Let a discrete r.v be denoted $X_1,..,X_n$ denote the birthdays of $n$ people in a room. Assume that $X_1,..,X_n$ are mutually independent and that $X_i$ is a distribution such that $X_i \sim U(\left \{ 1,2,...,365 \right \})$ for all $i \in {(\left \{ 1,...,n\right \}}$.
- Find and write out the pmf $p_i: \mathbb{R} \rightarrow \mathbb{R}$ for the r.v $X_i$.
- Find the joint pmf $p:\mathbb{R}^n \rightarrow \mathbb{R}$ for the vector $(X_1,..,X_n)$ and show that it is a valid joint pmf.
My try
First: The pmf would just be the pmf of a uniformal distribution. That would mean that $p_i(x)={x_i}^{-1}$ for the $x=1,...,n$. (Now the notation is weird for me as it is for the $i$'th $X_i$). (I know that $p_i: \mathbb{R} \rightarrow \mathbb{R}$)
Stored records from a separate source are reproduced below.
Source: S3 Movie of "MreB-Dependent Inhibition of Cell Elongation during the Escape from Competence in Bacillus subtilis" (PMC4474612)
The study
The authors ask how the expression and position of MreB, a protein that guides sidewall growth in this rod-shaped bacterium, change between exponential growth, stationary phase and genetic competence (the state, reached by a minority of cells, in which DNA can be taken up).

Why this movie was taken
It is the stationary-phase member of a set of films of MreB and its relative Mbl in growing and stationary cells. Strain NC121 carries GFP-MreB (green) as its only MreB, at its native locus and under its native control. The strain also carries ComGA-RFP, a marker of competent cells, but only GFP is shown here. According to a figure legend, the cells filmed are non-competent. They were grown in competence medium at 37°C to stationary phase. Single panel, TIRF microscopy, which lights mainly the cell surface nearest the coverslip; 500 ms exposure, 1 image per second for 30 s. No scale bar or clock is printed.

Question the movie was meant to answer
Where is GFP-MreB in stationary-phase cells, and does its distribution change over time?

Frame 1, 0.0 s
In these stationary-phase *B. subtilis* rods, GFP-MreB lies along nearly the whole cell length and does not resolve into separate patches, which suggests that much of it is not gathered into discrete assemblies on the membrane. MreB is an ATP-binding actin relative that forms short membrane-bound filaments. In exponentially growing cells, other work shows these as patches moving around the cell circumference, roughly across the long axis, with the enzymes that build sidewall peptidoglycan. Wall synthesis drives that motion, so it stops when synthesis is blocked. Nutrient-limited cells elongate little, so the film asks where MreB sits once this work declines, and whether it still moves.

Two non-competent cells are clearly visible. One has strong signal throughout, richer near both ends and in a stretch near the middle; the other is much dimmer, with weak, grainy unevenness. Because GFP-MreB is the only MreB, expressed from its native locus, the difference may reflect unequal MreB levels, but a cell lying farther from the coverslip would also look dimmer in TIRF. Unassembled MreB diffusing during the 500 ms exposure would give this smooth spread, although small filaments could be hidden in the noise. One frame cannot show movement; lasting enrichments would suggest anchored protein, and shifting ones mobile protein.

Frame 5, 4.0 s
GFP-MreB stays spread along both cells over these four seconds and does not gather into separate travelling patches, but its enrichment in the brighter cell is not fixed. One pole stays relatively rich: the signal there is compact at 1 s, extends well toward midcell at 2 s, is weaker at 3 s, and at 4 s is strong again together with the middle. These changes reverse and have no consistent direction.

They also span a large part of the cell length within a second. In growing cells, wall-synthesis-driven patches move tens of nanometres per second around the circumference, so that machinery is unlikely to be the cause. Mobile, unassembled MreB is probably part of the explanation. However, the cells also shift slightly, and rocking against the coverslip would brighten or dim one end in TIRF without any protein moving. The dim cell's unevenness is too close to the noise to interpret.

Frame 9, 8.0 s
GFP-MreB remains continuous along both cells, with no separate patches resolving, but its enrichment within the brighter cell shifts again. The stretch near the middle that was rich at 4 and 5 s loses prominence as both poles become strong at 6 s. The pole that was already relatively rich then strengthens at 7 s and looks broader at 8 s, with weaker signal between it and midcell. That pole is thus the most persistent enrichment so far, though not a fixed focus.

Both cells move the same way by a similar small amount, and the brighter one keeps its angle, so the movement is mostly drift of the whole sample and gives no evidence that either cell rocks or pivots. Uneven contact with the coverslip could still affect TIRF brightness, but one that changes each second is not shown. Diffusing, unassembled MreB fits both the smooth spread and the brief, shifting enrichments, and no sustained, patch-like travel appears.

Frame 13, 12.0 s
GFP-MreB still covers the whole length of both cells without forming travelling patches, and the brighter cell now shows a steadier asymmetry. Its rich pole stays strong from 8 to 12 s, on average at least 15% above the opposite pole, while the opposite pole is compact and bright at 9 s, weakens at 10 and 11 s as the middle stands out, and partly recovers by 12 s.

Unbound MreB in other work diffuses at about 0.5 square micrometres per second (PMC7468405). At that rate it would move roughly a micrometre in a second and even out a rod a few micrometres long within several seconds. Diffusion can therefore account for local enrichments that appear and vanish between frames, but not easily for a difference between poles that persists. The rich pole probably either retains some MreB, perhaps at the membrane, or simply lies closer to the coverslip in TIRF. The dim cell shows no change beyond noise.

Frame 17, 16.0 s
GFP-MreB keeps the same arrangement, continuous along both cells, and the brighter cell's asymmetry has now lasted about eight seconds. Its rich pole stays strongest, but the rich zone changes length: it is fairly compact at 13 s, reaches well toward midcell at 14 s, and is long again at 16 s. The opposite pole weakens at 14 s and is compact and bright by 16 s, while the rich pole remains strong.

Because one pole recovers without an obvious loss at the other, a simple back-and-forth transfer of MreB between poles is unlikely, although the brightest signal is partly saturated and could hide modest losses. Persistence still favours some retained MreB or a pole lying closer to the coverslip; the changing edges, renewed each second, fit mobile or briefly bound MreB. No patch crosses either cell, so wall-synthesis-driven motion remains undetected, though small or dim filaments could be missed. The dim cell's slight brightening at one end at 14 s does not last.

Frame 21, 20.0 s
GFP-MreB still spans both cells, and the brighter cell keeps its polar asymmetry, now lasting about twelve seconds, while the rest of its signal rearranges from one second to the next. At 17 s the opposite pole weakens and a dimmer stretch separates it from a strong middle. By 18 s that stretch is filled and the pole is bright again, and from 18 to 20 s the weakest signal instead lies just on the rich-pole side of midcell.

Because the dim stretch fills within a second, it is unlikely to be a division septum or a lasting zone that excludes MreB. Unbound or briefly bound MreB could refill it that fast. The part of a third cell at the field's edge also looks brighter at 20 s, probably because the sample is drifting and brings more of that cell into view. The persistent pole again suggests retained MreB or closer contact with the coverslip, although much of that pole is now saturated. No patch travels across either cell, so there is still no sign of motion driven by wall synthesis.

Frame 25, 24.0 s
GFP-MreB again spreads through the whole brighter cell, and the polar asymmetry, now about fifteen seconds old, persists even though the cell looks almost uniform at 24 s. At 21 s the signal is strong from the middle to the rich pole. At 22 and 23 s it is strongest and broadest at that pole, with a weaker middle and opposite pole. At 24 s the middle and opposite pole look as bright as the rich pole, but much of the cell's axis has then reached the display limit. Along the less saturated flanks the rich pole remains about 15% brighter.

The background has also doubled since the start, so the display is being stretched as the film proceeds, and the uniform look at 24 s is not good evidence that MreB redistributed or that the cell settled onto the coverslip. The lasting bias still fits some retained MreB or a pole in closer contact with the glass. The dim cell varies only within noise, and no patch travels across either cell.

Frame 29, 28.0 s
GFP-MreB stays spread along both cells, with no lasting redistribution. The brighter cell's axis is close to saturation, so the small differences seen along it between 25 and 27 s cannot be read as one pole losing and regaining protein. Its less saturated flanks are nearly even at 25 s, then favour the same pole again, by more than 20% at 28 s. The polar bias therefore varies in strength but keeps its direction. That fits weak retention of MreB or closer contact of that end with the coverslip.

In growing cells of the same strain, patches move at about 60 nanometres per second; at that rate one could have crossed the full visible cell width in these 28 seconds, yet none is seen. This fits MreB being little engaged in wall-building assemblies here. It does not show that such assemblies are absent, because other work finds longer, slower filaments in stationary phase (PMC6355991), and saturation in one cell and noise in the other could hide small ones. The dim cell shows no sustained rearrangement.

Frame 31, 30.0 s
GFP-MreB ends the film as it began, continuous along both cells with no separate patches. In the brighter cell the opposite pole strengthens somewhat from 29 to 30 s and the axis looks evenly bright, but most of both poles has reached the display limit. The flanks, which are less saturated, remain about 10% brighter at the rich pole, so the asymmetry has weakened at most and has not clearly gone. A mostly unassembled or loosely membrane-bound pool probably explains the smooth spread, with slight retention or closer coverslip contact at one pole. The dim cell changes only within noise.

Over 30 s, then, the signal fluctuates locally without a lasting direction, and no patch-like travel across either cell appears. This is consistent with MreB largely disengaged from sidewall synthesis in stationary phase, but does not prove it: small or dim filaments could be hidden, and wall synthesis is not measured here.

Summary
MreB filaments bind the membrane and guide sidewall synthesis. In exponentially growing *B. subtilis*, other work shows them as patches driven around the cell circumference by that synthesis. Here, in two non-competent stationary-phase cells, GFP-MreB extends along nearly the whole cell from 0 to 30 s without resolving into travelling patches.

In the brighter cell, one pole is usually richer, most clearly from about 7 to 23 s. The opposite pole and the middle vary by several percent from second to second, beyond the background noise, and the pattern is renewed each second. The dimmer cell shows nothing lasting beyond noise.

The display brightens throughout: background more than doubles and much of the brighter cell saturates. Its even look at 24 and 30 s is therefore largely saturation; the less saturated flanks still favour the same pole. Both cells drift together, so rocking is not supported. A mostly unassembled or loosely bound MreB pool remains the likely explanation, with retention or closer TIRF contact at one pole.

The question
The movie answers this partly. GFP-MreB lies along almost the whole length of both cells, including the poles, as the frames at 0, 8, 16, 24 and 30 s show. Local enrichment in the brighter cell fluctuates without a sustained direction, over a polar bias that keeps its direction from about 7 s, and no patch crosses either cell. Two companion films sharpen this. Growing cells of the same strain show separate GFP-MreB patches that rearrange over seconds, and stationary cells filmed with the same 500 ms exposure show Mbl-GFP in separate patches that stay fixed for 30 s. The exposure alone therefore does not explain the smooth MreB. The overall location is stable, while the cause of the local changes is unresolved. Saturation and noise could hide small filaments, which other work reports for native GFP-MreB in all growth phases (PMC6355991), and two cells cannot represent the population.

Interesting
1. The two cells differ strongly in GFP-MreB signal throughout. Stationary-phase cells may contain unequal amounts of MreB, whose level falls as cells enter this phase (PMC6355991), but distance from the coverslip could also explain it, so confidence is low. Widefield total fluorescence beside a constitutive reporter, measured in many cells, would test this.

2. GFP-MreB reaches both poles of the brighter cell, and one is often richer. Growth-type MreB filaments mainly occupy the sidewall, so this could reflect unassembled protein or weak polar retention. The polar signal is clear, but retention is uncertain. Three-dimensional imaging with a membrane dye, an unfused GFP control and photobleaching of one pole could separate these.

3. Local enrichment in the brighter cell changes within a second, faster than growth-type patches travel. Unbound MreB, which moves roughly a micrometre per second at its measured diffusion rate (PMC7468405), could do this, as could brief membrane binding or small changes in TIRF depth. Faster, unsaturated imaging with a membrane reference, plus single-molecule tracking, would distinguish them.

Second: I know that for it to be a valid pmf the total probability has to sum up to $1$. The joint pmf should be denoted as $p_{X_1,...,X_n}(x_1,...,X_n):=P(X_1=x_1,...,X_n=x_n)$ but no idea on how to write this out from my results. Wouldnt I just have to replace $x_i$ with $1/365$? (I know that $p_i: \mathbb{R}^n \rightarrow \mathbb{R}$)
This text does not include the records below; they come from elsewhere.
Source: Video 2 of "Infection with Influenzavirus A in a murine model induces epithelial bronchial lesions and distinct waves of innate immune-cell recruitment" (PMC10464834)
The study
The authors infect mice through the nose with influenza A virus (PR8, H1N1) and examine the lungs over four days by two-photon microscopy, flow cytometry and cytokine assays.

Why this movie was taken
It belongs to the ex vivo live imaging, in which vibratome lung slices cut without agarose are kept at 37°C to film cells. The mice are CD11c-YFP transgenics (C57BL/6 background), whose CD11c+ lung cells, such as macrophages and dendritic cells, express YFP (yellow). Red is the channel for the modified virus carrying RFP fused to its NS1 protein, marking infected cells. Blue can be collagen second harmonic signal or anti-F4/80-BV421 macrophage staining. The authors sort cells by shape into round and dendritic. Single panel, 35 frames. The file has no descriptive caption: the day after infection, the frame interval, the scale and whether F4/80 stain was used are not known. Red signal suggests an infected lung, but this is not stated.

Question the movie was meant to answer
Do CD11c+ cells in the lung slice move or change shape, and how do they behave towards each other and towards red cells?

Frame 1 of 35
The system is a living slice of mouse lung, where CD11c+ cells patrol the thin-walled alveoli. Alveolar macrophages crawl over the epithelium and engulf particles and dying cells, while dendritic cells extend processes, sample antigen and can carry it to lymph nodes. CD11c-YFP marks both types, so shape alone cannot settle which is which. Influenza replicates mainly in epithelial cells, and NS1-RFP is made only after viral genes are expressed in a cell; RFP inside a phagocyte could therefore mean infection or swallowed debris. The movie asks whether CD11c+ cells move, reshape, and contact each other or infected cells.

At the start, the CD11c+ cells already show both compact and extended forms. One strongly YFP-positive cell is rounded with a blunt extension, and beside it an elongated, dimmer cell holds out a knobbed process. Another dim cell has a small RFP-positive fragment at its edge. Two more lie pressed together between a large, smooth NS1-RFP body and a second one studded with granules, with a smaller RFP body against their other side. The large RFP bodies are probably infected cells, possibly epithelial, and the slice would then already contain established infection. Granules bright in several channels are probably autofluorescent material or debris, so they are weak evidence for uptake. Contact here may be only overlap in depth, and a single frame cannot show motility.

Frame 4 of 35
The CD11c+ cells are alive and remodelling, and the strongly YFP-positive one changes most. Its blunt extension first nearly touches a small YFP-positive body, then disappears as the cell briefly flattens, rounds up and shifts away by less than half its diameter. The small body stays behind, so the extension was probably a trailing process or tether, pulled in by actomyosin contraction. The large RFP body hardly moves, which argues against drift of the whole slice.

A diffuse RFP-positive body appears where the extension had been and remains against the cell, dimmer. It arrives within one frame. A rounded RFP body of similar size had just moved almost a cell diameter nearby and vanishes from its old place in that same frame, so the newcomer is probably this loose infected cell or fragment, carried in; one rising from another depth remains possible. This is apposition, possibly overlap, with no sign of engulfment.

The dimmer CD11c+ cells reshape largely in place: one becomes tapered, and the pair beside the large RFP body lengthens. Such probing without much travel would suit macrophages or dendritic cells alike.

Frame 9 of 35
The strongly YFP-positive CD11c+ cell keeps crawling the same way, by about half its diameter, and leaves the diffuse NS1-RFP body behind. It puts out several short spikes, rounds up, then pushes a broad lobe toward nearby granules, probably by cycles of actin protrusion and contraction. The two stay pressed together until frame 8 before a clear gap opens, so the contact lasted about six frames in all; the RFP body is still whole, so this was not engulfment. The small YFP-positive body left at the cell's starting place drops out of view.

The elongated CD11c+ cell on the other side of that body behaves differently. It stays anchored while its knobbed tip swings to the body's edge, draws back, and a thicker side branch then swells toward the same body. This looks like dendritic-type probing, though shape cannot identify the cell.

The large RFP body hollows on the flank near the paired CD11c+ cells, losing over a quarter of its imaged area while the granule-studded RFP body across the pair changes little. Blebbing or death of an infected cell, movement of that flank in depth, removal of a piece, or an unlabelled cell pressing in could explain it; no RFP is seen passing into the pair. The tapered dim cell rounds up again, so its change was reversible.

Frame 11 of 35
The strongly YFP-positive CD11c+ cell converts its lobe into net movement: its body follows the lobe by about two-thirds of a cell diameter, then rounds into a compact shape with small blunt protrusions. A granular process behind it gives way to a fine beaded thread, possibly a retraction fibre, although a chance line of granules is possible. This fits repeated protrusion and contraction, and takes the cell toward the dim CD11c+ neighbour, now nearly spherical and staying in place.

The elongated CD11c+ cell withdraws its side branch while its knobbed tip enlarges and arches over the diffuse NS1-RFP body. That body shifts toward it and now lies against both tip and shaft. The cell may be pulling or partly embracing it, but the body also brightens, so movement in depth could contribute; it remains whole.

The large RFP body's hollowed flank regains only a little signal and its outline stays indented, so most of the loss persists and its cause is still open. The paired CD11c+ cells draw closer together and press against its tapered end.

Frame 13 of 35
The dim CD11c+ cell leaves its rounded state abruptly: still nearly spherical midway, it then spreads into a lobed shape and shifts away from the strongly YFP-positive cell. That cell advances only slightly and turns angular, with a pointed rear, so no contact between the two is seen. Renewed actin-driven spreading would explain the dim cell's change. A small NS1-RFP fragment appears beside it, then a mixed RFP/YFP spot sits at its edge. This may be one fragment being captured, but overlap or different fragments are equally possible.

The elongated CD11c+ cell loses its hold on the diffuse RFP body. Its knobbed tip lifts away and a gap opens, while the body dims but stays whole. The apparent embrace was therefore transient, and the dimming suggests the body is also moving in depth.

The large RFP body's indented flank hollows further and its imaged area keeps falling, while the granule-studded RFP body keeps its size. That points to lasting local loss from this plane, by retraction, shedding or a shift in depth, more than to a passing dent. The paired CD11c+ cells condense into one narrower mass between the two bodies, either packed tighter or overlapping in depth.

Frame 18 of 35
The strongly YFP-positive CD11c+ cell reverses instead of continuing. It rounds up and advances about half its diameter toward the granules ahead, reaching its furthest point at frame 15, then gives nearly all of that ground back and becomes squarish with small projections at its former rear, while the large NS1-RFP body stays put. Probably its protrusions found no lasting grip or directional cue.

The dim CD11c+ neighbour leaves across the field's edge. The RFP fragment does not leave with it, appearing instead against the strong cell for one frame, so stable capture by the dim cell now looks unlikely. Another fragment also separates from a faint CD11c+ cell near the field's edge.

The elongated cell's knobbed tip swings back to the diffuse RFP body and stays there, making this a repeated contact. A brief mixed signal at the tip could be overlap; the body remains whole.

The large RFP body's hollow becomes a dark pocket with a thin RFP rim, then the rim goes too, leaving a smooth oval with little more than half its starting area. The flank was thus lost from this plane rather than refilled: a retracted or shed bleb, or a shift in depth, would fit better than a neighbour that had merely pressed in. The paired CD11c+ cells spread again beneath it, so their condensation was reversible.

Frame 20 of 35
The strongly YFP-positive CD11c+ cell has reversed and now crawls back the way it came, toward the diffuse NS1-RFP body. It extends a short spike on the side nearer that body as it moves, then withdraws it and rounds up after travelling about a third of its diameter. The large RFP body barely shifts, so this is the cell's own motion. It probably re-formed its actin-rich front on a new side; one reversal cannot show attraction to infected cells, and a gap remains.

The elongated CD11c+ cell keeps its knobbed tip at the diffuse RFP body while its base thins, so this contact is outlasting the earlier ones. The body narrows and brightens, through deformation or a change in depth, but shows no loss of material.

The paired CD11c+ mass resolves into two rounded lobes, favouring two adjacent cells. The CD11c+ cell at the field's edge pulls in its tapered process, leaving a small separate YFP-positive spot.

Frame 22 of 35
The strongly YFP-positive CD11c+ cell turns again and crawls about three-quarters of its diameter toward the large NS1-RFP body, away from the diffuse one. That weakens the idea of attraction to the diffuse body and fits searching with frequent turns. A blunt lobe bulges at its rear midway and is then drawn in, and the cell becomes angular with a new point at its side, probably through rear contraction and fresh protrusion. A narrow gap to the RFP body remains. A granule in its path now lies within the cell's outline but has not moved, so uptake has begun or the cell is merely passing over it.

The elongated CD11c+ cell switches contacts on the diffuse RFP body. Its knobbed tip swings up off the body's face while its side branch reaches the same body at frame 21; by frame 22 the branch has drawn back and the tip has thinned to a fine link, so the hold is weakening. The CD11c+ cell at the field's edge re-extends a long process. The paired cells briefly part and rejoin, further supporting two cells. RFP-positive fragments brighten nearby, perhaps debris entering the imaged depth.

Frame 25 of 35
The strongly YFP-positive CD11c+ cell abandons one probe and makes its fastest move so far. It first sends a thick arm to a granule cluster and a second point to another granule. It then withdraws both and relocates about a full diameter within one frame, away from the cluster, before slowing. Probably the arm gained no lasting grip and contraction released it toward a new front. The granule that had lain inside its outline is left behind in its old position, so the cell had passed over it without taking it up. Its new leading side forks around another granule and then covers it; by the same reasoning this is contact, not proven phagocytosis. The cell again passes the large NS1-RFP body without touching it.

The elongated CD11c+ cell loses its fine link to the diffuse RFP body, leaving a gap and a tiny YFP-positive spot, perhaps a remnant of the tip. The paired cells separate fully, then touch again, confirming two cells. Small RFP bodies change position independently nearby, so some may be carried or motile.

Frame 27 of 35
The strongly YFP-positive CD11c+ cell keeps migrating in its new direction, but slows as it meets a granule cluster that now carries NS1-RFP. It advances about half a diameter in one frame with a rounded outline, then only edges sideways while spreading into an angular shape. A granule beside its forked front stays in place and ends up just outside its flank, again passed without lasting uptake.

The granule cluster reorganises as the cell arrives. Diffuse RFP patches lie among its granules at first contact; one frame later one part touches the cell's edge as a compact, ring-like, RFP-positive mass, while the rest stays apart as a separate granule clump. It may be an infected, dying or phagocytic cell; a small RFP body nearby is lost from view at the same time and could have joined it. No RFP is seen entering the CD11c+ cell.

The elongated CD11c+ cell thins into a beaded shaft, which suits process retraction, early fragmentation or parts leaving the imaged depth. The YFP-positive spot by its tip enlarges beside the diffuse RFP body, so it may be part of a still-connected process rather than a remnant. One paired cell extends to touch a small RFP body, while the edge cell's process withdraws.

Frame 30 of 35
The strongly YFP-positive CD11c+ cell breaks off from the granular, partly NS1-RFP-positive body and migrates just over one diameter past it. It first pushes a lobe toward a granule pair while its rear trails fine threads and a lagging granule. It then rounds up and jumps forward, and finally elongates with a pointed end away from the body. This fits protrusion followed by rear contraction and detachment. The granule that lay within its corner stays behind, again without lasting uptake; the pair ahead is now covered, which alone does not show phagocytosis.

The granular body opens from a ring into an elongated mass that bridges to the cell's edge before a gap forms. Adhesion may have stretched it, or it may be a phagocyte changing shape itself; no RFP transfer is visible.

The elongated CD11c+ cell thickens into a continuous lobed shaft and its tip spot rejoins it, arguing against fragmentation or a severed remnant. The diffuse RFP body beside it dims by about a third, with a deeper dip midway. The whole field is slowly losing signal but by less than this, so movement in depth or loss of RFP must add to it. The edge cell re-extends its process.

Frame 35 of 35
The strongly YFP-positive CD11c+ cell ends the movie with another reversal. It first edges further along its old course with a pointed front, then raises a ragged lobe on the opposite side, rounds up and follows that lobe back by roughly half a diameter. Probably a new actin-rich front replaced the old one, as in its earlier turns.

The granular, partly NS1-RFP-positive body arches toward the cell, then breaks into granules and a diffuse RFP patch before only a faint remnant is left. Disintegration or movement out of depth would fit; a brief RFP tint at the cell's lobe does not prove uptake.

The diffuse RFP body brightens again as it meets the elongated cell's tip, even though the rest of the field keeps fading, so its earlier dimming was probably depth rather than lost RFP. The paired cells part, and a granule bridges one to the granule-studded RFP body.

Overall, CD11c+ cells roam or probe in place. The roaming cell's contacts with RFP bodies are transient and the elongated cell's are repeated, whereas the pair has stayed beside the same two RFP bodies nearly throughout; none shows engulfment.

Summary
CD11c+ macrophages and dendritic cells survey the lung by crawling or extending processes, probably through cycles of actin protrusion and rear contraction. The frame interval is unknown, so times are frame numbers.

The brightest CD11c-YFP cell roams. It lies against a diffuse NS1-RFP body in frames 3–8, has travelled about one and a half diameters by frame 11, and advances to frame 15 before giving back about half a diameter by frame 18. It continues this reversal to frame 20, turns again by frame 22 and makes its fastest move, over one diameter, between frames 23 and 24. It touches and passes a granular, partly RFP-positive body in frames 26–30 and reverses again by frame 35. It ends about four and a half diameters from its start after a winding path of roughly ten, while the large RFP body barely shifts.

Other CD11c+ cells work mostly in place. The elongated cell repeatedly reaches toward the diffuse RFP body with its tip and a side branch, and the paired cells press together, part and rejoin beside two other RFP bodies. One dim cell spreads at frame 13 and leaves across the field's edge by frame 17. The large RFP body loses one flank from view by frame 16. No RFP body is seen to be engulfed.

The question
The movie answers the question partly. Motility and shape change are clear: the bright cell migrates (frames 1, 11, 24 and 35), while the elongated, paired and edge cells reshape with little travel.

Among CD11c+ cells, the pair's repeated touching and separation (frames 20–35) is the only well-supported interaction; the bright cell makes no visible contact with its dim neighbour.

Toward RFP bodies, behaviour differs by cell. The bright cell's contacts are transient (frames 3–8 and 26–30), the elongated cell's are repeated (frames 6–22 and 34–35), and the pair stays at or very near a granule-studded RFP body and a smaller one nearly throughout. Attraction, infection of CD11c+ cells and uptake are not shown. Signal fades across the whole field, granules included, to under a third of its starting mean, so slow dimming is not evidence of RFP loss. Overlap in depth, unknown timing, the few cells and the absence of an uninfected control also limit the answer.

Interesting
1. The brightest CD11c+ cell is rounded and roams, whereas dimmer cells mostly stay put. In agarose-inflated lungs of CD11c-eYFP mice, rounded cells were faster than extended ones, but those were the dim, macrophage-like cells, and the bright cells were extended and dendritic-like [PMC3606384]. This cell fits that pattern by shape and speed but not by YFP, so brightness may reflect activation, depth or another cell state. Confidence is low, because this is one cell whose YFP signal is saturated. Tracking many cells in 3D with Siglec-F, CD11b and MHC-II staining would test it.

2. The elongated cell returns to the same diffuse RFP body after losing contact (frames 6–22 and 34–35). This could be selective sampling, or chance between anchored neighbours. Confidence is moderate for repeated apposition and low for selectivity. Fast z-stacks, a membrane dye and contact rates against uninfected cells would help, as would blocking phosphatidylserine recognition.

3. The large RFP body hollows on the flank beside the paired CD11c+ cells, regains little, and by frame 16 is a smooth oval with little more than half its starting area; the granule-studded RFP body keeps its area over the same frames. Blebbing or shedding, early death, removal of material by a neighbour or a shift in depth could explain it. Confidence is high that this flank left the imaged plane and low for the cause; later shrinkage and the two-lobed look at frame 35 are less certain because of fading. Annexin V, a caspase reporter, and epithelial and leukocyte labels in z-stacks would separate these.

The first question is easier than you think: each day is equally likely and there are $365$ possibilities so $p_i(x)=\frac1{365}$ for $x \in \{1,2,3,\ldots,365\}$ and $0$ otherwise
Since the birthdays are independent you have $p(\mathbf{x}) $ $=p(x_1,x_2,\ldots,x_n) $ $= \mathbb P(X_1=x_1,X_2=x_2,\ldots,X_n=x_n) $ $= \mathbb P(X_1=x_1)\mathbb P(X_2=x_2)\cdots\mathbb P(X_n=x_n) $ $= p_1(x_1)p_1(x_2)\cdots p_n(x_n)$. This will be $\frac{1}{365^n}$ when all of the $x_i \in \{1,2,3,\ldots,365\}$ i.e. when $\mathbf{x}\in \{1,2,3,\ldots,365\}^n$, and $0$ otherwise. You can easily check that it adds up to $1$.